--- EXERCISE DIRECTIONS ---
Scan the records below for the word "inducing". Copy each line where it appears.
:: STORED DATA ::
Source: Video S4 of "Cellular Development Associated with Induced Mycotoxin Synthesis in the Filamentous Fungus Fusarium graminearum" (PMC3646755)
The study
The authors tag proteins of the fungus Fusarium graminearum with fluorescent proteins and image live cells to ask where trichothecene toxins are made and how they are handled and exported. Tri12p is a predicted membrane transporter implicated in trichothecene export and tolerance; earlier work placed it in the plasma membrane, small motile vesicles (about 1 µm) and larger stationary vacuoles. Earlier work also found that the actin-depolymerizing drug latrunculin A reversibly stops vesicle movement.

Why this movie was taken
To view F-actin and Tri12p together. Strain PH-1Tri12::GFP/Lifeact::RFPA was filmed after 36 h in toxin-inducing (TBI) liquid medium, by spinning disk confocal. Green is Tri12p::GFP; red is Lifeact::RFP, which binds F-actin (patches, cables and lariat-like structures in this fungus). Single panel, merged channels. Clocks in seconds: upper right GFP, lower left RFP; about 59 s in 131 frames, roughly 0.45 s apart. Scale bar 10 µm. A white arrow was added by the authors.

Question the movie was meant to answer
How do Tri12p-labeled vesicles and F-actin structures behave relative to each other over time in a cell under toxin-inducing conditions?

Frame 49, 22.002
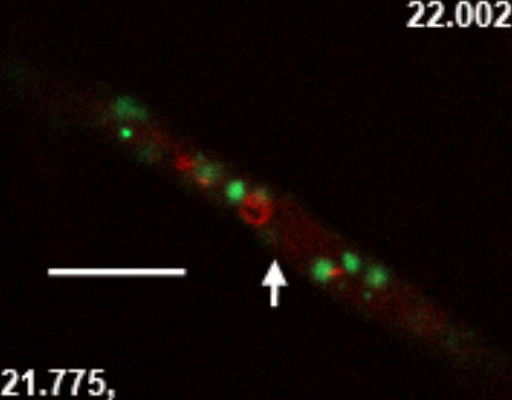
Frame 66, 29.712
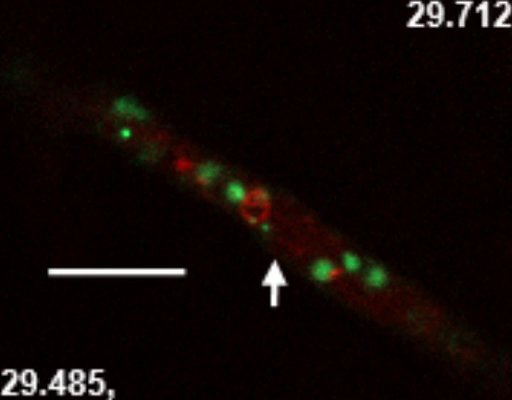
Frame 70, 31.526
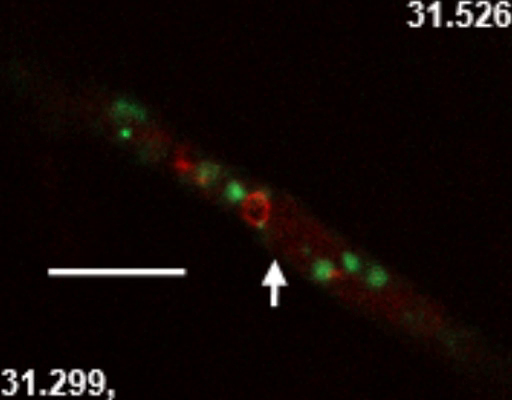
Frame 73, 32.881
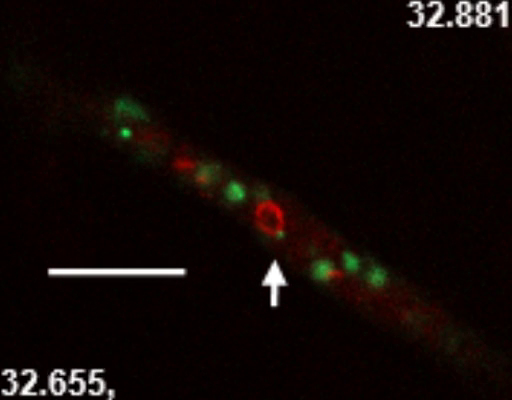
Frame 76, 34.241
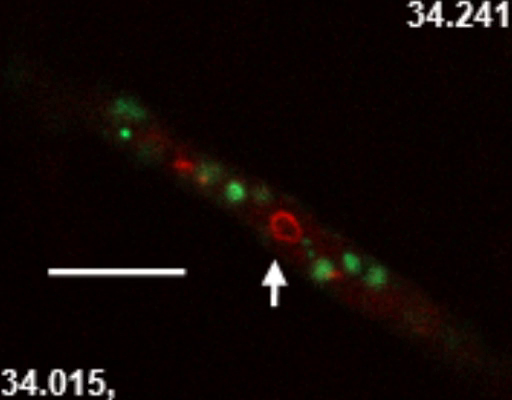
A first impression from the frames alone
Small vesicle traffic switches to a second lateral lane after a vesicle slides around the ring. Seen: until about 45 s the small vesicles between ring and parked group use one side of the hypha and wait near the parked vesicle carrying the bar. At about 45-47 s a vesicle moves around the ring's front rim to the other side. It and the last punctum (58.7-59.2 s) then lie roughly 1.2-1.4 µm away across the hypha, and the waiting place becomes the neighbouring parked vesicle. Inference: at least two tracks may run here, with the ring acting as a transfer point between them. The choice of lane would then decide which large compartment a vesicle meets.

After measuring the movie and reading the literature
One tiny vesicle drifts across a fungal cell
In one filament of a toxin-making fungus, a single small transporter-carrying vesicle left the edge of an actin ring and drifted about 1.8 micrometres across the cell in 8 seconds; vesicles were then seen only on the far side of that short stretch, but too few passed to show two fixed lanes or a switch.

What cannot be tested comes first: no track is visible at the crossing, there is no microtubule label, and the movie appears to be a single plane. The cause of the event is therefore open.

The movie shows a hypha with an actin ring, three parked Tri12p bodies further along, and small vesicles shuttling between. The first reader proposed that this traffic changes lane at about 45 s, with the ring as transfer point.

The side difference is in the pixels. Against still reference bodies, bright corridor vesicles before frame 95 lie on the arrow side (median +0.45 µm, 50 detections); later ones reach -1.57 µm (23 detections). In 0 of 131 frames are both sides of the corridor occupied, a point in the reader's favour. But the far side has only three appearances, one of them a dim single frame, and the corridor was empty for about the first 40 frames.

One vesicle, 1 of 1 that could be followed across, leaves the front rim and crosses 1.8 µm in 8 s, not 2 s, at a steady 0.22 µm/s. It drifts at the same rate before and after an axial jump, and about 45% of the crossing is more than 1 µm from the rim. A simulated random walk moves as far in 2.6% of runs and as far and as straight in 0.5%, so directed drift is favoured, though the stretch was chosen after viewing. One earlier pause also drifted toward the same side; two other pauses did not. The ring barely follows. The last vesicle is first seen already on the far side, so no second ring transfer is shown.

In Video S3, same strain, both flanks of one large body are occupied in 71 of 131 frames, fixed buds included. Neither S2 nor S3 offers the same geometry, so repetition is untested: 0 of 2 shown.

The paper describes ring contact, lariat co-translocation, and bidirectional and oscillating vesicles; Figure 4Q-T shows one still. It does not describe sideways drift. Track changing by actin-driven cargo is known in vitro (PMC5461480).

My reading, inferred: random shuttling plus one slow sideways displacement, perhaps on a filament that itself moves. That is a small new detail of known behaviour, seen once. A ring that directs vesicles between lanes is unlikely on this evidence. A three-dimensional recording with microtubules and a brighter cable label would decide.

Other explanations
Probabilities are exclusive of the 70% above.
1. Two fixed tracks with the ring as transfer point (first reader), about 10%. For: sharp before/after difference, start at the rim, 0 of 131 frames with both corridor sides occupied. Against: gradual drift; about 45% of it more than 1 µm from the rim; 1 transfer only; the frame 130-131 punctum is first seen already on the upper side, with no rim step.
2. Focus: vesicles entering and leaving a single plane create the apparent exclusive sides, about 15%. For: sudden dim appearances (frames 111, 130), empty first 40 frames. Against: the crosser stays bright (contrast 22-34 in frames 103-120), so the crossing itself is not this.
3. Vesicle and ring mechanically linked, about 5%. For: the ring centre shifts to W about -0.5 µm at frames 113-115. Against: ring and vesicle lateral positions correlate weakly (r 0.21 for frames 95-112, 0.46 if frame 113 is included; ring net -0.20 or -0.48 µm against vesicle -1.8).
Stage drift, bleaching and noise are excluded for the crossing: parked bodies still, green frame mean falls about 24%, off-cell peak maximum 6.2 against about 30-40.

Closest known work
Nearest: PMC3646755 (opened): same movie, vesicle-ring contact, oscillating and bidirectional vesicles; left as new is only the measured 8 s sideways drift of 1 vesicle. PMC5461480 (opened, passages): myosin Va liposomes at actin intersections in vitro, 62% straight and 33% turn; same idea of changing track, but a resolved crossing, not a slow drift. PMC4148197 (opened, passages): bidirectional early-endosome motion on hyphal microtubules; same shuttling, other cargo and track. Seen in search only, not opened: PMC5482975 (vesicles moving in 3D around microtubules past obstacles), PMC13015778 (cargo co-migrating with moving microtubules), PMC4860496 (Lifeact cables in Aspergillus).

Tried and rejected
Threshold ring segmentation shrank with bleaching; replaced by a circle fit. Frame 94 to 95: the crosser before frame 95 is not safely identified, because two puncta merge and one would need a 1.65 µm jump; so its earlier history is not claimed. Frames 77-83 (slope -0.37 µm/s) has two neighbouring puncta and may mix them; not used. Dim lower-corridor signal after frame 101 not claimed. Persistent early upper spot at L about 58 px is thought to be halo of a parked body. S3 lateral kymographs too crowded to score switches. My first draft called the paused-vesicle drift general and counted downstream traffic as evidence against a corridor switch; both are withdrawn.
:::
--- SOLUTION ---
To view F-actin and Tri12p together. Strain PH-1Tri12::GFP/Lifeact::RFPA was filmed after 36 h in toxin-inducing (TBI) liquid medium, by spinning disk confocal. Green is Tri12p::GFP; red is Lifeact::RFP, which binds F-actin (patches, cables and lariat-like structures in this fungus). Single panel, merged channels. Clocks in seconds: upper right GFP, lower left RFP; about 59 s in 131 frames, roughly 0.45 s apart. Scale bar 10 µm. A white arrow was added by the authors.
How do Tri12p-labeled vesicles and F-actin structures behave relative to each other over time in a cell under toxin-inducing conditions?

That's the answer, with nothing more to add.